YOUR ASSIGNMENT - Within the records below, find each line with the word "many" and copy it out.
[MATERIAL PROVIDED Boundary: Start]
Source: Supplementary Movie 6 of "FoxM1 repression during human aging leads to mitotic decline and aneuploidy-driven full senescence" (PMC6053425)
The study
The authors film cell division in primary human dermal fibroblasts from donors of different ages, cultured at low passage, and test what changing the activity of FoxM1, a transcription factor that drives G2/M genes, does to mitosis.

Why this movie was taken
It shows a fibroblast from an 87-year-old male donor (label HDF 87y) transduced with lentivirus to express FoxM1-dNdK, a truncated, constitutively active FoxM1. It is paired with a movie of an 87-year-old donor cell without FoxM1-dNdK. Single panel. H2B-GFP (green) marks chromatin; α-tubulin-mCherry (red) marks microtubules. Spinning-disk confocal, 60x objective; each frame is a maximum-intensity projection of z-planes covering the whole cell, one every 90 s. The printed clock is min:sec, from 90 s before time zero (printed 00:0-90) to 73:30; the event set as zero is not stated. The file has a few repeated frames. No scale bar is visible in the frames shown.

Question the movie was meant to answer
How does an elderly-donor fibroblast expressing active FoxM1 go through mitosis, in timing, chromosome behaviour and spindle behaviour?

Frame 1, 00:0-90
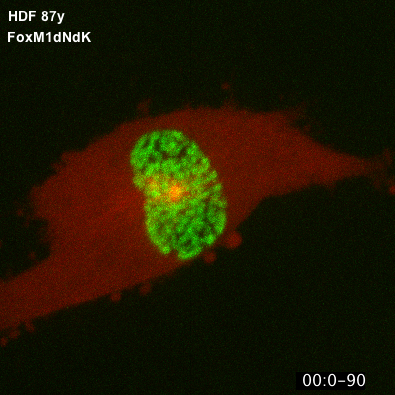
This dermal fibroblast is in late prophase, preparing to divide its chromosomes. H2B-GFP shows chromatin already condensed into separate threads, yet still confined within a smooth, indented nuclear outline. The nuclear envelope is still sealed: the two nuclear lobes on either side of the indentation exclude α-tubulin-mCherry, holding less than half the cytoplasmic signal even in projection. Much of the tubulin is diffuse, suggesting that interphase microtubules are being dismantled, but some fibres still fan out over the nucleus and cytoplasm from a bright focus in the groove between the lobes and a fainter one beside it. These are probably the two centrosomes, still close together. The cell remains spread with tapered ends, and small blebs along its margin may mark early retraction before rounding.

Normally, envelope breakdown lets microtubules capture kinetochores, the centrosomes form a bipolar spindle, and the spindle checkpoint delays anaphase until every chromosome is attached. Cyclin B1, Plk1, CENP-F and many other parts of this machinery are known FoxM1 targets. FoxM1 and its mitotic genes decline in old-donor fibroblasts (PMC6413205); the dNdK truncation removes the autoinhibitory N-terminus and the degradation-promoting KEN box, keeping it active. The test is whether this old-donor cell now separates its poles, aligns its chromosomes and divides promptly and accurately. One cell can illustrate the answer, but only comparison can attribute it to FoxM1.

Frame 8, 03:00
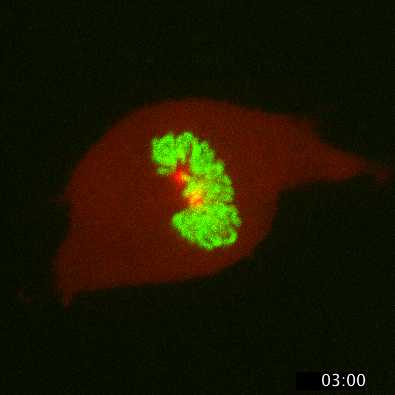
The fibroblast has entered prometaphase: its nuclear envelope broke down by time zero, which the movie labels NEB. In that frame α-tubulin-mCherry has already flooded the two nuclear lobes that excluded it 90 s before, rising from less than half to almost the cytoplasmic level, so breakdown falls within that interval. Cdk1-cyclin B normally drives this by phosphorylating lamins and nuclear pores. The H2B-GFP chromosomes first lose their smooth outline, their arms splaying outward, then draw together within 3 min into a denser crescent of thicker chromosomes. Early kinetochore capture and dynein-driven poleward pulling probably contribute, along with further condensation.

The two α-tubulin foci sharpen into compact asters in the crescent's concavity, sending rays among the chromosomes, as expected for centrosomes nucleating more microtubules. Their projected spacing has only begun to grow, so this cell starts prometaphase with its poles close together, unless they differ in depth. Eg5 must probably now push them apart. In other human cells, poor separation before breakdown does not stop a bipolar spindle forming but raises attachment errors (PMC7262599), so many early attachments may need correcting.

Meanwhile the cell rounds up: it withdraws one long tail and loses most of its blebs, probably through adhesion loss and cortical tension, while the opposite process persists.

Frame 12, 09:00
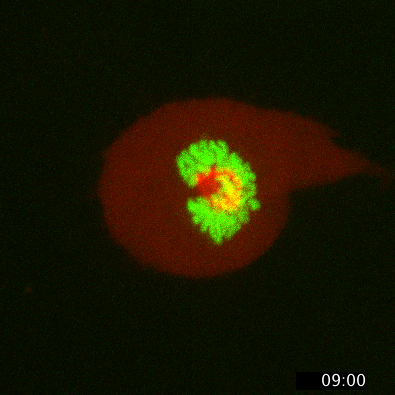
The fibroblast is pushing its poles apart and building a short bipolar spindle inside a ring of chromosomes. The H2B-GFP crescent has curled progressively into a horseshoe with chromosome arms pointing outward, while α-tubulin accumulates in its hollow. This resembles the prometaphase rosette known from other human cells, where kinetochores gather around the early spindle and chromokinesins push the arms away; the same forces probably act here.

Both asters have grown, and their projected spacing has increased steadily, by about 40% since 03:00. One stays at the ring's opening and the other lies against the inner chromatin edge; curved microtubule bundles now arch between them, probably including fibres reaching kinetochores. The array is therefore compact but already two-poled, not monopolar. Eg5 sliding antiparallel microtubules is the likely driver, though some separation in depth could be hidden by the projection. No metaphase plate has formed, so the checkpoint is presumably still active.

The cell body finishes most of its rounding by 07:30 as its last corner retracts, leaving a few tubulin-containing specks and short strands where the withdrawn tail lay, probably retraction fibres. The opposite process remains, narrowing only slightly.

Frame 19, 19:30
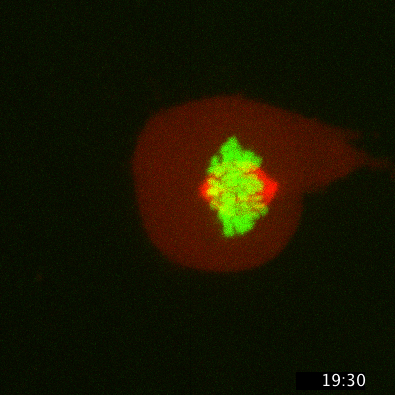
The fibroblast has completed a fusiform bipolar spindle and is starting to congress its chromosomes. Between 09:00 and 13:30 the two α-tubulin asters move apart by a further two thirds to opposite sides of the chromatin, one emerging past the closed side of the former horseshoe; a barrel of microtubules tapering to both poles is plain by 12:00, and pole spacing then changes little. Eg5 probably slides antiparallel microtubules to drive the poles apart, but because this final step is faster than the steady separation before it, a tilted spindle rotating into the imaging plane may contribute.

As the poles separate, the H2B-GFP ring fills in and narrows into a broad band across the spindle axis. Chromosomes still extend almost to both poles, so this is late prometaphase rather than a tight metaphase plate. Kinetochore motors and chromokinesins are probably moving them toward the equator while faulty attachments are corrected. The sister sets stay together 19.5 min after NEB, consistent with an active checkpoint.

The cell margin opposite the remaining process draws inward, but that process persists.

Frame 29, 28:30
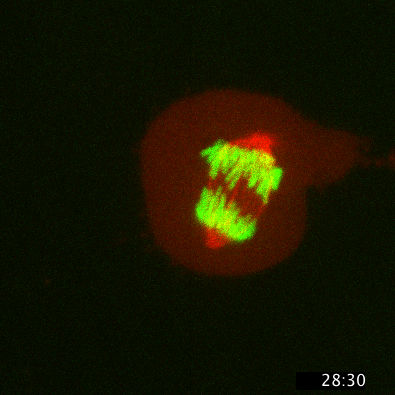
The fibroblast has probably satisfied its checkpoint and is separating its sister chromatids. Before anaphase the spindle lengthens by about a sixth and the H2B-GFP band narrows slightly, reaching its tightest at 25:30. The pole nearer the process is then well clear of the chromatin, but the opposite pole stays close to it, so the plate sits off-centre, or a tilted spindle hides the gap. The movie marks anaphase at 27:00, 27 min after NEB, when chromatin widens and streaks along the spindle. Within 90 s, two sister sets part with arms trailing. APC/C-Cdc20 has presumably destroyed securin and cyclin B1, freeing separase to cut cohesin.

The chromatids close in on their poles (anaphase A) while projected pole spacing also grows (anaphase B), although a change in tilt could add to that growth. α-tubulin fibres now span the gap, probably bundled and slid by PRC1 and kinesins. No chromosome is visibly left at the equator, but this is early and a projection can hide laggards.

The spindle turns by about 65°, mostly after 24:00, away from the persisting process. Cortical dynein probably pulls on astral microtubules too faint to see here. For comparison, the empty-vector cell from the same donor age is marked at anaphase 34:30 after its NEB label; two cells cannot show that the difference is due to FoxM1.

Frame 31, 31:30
[MATERIAL PROVIDED Boundary: End]
WRITTEN SOLUTION -
Normally, envelope breakdown lets microtubules capture kinetochores, the centrosomes form a bipolar spindle, and the spindle checkpoint delays anaphase until every chromosome is attached. Cyclin B1, Plk1, CENP-F and many other parts of this machinery are known FoxM1 targets. FoxM1 and its mitotic genes decline in old-donor fibroblasts (PMC6413205); the dNdK truncation removes the autoinhibitory N-terminus and the degradation-promoting KEN box, keeping it active. The test is whether this old-donor cell now separates its poles, aligns its chromosomes and divides promptly and accurately. One cell can illustrate the answer, but only comparison can attribute it to FoxM1.
The two α-tubulin foci sharpen into compact asters in the crescent's concavity, sending rays among the chromosomes, as expected for centrosomes nucleating more microtubules. Their projected spacing has only begun to grow, so this cell starts prometaphase with its poles close together, unless they differ in depth. Eg5 must probably now push them apart. In other human cells, poor separation before breakdown does not stop a bipolar spindle forming but raises attachment errors (PMC7262599), so many early attachments may need correcting.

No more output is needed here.